■ WHAT YOU ARE ASKED TO DO ■
Do any lines in the data below contain "mouse"? If so, copy every one of them.

Stored items from a collection
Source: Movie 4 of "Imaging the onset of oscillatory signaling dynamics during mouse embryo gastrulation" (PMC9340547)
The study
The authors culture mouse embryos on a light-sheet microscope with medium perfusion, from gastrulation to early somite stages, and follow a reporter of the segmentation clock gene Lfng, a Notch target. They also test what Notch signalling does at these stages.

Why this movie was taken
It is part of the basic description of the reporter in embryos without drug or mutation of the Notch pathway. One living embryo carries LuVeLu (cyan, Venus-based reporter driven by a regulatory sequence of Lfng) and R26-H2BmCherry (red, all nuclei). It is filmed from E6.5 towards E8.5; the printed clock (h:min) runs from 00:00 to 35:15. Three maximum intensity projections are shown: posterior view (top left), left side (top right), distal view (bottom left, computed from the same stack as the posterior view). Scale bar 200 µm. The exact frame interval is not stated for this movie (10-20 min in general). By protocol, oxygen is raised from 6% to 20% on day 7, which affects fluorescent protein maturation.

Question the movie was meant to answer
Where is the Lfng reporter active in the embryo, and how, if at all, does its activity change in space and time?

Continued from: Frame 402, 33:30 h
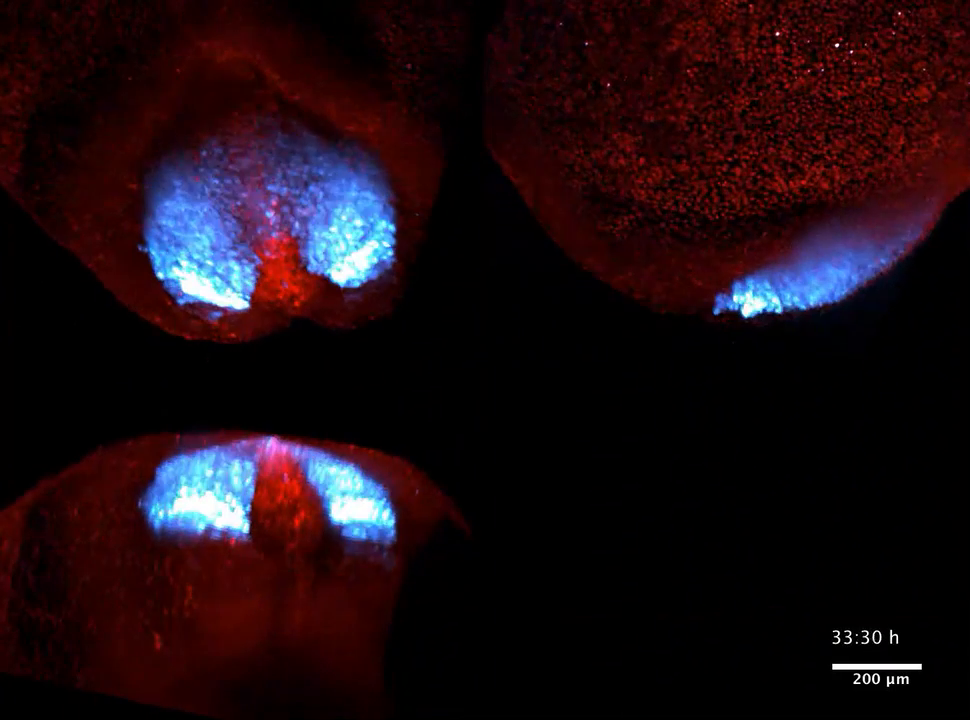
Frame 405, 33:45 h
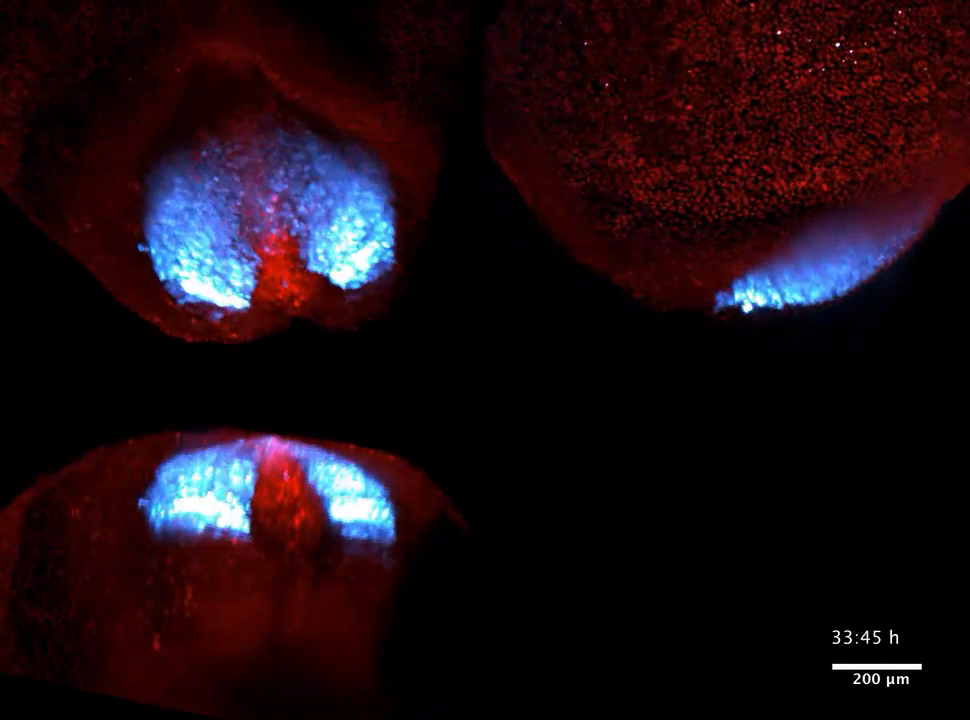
The presomitic mesoderm is handing over from one Lfng wave to the next: the old anterior band is shutting down while tissue just behind it comes up. In the left view, the saturated anterior cluster shrinks to a few bright cells as more posterior presomitic mesoderm brightens. In the posterior and distal views, the blocks fill in behind their bands and the contrast between band and block falls, especially on the side with the straighter band. Anterior cells are probably no longer replacing unstable Venus, while those behind have restarted transcription. In 15 minutes, with the domain's anterior limit in place, phase differences explain this better than cell movement.

The most proximal posterior cells hardly change and H2B-mCherry does not rise, so a uniform display change is unlikely, though focus or depth could contribute. The axial wedge stays LuVeLu-negative. This follows the narrow-band state at 33:30 and fits the roughly 3-hour spacing of the recent waves, but one interval cannot refine it.

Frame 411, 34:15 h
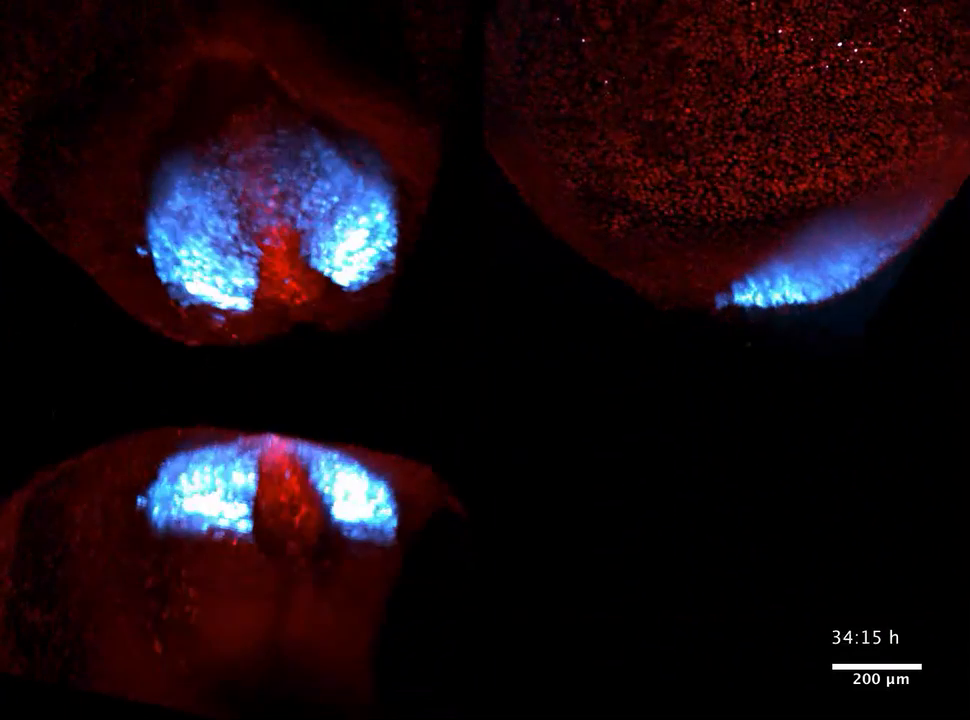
The presomitic mesoderm continues the handover, with the new Lfng wave now concentrating in the middle and anterior parts of each block as the previous band fades. In the left view, the small saturated anterior cluster has gone; cells there remain moderately bright beside a dim tip, and the tissue just behind them has caught up. On one side, the separate anterior band is replaced by a broad saturated patch. The other side keeps a thinner band of bright cells while those behind it brighten, so the two sides may be slightly out of phase. The proximal flanks hold their level. LuVeLu falls by about a fifth at the proximal posterior midline, while H2B-mCherry there falls only slightly, so streak-region cells may be losing reporter. Staggered transcription and rapid Venus loss probably explain the pattern better than cell movement.

A LuVeLu drop at 34:00, strongest on one side, affects H2B-mCherry too, so it is probably blocked light; uneven illumination could also exaggerate that side's rebound by 34:15. The axial wedge stays negative, and the domain's anterior limit barely changes.

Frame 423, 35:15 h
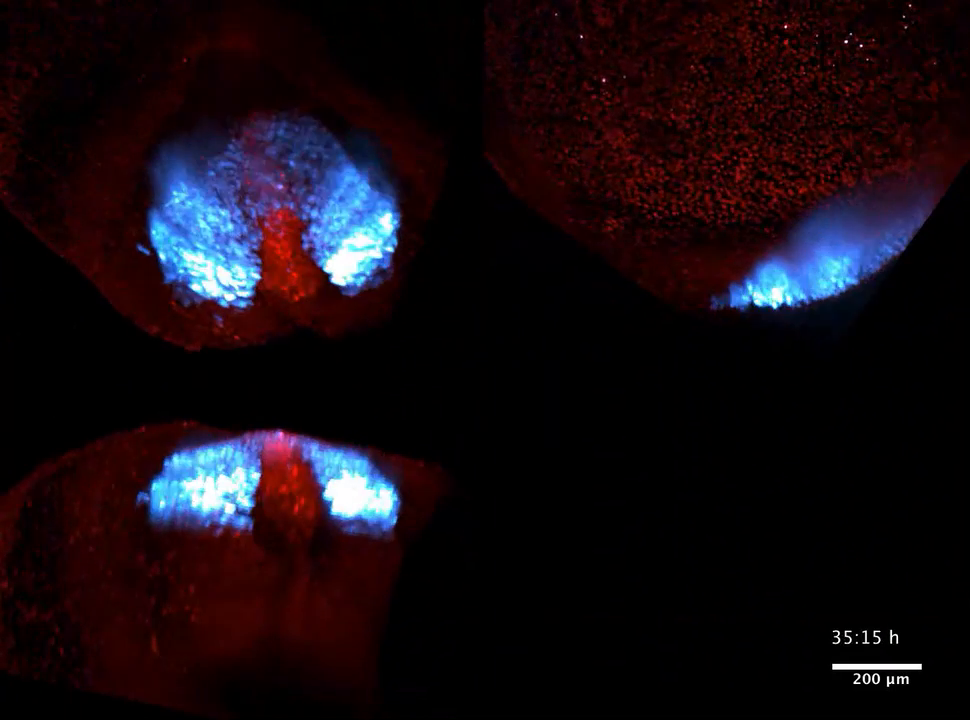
The presomitic mesoderm finishes the movie between Lfng phases: its most anterior cells lose the old wave while tissue behind them gains reporter. On the side with the straight anterior band, saturated cells persist until about 34:45, then the rim dims and breaks up by 35:15, while cells posterior and lateral to it brighten, most clearly at 35:00. The left view now shows two bright zones, one just behind the anterior edge and one farther posterior. The opposite block keeps a compact bright patch, with weaker posterior-medial tissue, so the sides may differ slightly in phase.

Staggered transcription with rapid Venus loss probably explains this opposed change. H2B-mCherry in the axial wedge falls by about a fifth over the same hour, however, so some of the anterior loss is optical. The wedge remains LuVeLu-negative. Over the whole movie, reporter activity narrows from broad mesodermal flanks to paired presomitic columns. After an early tissue-wide pulse, repeated rises and falls come about 2.3 to 2.5 hours apart until 25:00 and about 3 hours apart afterwards; the recording ends before this cycle closes.

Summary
The embryo forms mesoderm through the primitive streak, and part of that tissue cycles Lfng transcription; LuVeLu's unstable Venus lets falls as well as rises be seen. At 00:00, reporter-positive cells occupy posterior and lateral flanks, probably mesodermal wings, with neighbouring cells differing strongly in brightness. The domain expands and brightens into a tissue-wide pulse that peaks near 06:45, then fades, first at the posterior midline from 07:30 and more widely until about 12:00, with a faint pause near 10:00. An abrupt rebound from 12:15 to 13:00 combines a probable wave with a likely gain in Venus maturation after the oxygen increase. From 13:30 to 15:30, anterior signal narrows into bands while a new rise starts posteriorly, the first clear travelling phase. Waves then recur about every 2.3 to 2.5 hours until 25:00 and about every 3 hours afterwards, probably through staggered transcription and rapid Venus loss. Meanwhile lateral and anterior cells lose LuVeLu, confining it to paraxial columns by 23:45. Weak anterior stripes appear near 29:00, then fade as the domain retreats posteriorly and the negative axial wedge lengthens. The embryo ends at 35:15 between two waves.

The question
The movie answers the question largely. It shows clearly where reporter activity lies: broad posterior-lateral flanks (00:00, 06:45), concentration beside the negative axial strip (20:00), then paired, probably presomitic, columns (33:30, 35:15). It also shows that activity changes dynamically: one early pulse with regional loss (06:45 to 12:00), opposed anterior and posterior changes (13:30 to 15:30), and repeated posterior peaks (near 15:45, 18:00, 20:15, 22:30, 25:15 and 28:15). Saturation inside the blocks limits the timing of anterior peaks. Brief dips at 03:30, 13:15 and 34:00 affect H2B-mCherry too and are optical. The 12:15 rebound spares H2B-mCherry and is far stronger than in other LuVeLu embryos of this study, so its size should not be read as Notch activity; oxygen cannot explain the later opposed changes. Tissue layer, single-cell oscillation and Notch dependence remain unresolved here.

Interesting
First, a pulse seems to give way to oscillation: after the high at 06:45, a faint rise near 10:00 precedes highs near 13:00 and 15:45. Another LuVeLu embryo of the study follows a similar order, with a faint shoulder about four hours after its pulse and then waves every 2 to 3 hours. The later stretch to about 3 hours was not seen there, and could be a real slowing or a culture effect. Confidence is moderate for the order, low for the slowing; track unsaturated single cells under constant oxygen.

Second, neighbouring cells look mosaic at 00:00 but form coherent bands later (33:30). Cells may become synchronised, perhaps through Notch coupling, or may start with different reporter levels. Confidence is moderate for the pattern, low for the cause; measure neighbour phase correlation with and without a γ-secretase inhibitor.

Third, the left and right columns differ late: at 35:15 one keeps a compact bright patch while the other's anterior rim has broken up. This could be a small phase offset, but tilt and uneven illumination could mimic it. Confidence is low; image from both sides, normalise to H2B-mCherry, and compare many embryos.

■ ANSWER SPACE ■
Source: Movie 4 of "Imaging the onset of oscillatory signaling dynamics during mouse embryo gastrulation" (PMC9340547)
The authors culture mouse embryos on a light-sheet microscope with medium perfusion, from gastrulation to early somite stages, and follow a reporter of the segmentation clock gene Lfng, a Notch target. They also test what Notch signalling does at these stages.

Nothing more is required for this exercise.